[Items listed in a dataset]
★ ★ ★ ★ ★

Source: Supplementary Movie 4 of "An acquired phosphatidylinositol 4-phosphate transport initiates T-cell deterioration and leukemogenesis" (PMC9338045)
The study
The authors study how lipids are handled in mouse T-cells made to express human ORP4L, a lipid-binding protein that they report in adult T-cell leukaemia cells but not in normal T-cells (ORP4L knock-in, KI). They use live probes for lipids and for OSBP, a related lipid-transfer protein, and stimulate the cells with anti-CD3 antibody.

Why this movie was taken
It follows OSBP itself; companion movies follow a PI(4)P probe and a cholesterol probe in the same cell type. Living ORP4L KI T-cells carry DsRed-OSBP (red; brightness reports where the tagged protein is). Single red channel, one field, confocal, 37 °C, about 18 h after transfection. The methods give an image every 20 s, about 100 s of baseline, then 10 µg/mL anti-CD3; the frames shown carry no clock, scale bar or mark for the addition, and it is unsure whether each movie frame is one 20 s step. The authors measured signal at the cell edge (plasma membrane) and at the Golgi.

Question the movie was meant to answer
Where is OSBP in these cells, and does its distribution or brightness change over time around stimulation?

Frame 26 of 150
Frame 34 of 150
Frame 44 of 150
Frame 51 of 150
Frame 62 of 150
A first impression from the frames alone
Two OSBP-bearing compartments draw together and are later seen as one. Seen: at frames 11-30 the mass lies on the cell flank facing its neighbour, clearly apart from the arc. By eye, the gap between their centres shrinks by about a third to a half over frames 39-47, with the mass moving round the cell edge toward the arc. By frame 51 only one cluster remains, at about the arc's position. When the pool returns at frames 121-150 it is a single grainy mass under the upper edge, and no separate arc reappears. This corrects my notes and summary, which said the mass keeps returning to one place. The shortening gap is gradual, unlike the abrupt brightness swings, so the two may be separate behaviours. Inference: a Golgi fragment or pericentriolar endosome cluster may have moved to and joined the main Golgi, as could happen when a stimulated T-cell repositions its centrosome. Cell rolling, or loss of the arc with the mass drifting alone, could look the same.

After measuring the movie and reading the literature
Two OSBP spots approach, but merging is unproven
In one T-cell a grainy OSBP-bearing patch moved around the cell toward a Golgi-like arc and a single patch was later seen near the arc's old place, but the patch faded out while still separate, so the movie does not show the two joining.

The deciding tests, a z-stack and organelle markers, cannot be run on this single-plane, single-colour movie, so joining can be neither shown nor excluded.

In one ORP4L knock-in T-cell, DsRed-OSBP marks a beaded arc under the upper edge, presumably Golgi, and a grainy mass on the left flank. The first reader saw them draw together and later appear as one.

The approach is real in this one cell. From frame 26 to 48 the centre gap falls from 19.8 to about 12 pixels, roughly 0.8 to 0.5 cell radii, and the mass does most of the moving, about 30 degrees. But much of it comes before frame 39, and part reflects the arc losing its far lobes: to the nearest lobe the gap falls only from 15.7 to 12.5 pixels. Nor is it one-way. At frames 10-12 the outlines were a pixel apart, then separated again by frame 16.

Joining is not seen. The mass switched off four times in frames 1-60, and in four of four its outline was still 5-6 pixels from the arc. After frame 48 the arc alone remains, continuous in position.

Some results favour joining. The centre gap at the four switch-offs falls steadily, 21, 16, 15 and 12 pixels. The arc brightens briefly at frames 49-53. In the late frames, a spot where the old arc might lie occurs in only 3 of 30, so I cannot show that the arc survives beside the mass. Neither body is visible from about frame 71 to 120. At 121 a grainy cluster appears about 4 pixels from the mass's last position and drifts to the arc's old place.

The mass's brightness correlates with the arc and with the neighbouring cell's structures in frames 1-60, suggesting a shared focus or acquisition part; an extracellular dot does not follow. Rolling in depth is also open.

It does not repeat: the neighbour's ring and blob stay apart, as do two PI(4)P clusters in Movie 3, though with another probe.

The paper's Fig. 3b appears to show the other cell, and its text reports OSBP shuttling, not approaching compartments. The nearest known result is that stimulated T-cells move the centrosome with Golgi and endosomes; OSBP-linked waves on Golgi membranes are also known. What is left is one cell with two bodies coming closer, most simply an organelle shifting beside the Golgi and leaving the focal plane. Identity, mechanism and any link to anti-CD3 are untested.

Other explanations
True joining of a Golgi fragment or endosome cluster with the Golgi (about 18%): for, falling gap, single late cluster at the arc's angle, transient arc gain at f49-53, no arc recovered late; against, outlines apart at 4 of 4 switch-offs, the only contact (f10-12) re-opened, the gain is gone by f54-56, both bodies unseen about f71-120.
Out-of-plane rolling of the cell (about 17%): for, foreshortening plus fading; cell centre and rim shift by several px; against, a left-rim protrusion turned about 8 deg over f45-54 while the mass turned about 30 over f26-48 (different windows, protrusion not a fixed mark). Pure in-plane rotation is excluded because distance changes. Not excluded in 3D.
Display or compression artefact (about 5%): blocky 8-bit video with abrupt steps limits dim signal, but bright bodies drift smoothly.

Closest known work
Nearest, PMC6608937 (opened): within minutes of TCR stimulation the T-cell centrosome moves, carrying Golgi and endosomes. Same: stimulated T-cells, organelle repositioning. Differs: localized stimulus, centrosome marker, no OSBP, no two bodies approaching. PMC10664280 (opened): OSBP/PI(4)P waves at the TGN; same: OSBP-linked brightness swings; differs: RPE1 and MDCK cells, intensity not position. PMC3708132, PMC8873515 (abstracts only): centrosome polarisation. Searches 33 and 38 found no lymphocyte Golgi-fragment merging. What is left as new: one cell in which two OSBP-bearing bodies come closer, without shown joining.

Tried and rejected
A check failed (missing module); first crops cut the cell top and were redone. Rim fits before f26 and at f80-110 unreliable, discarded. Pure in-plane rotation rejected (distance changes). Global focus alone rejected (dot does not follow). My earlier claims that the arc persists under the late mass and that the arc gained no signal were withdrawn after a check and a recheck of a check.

★ ★ ★ ★ ★

**WHAT THE TASK REQUIRES**
Show every line in the entries above that contains the string "study".

**FINAL ANSWER**
The study
The authors study how lipids are handled in mouse T-cells made to express human ORP4L, a lipid-binding protein that they report in adult T-cell leukaemia cells but not in normal T-cells (ORP4L knock-in, KI). They use live probes for lipids and for OSBP, a related lipid-transfer protein, and stimulate the cells with anti-CD3 antibody.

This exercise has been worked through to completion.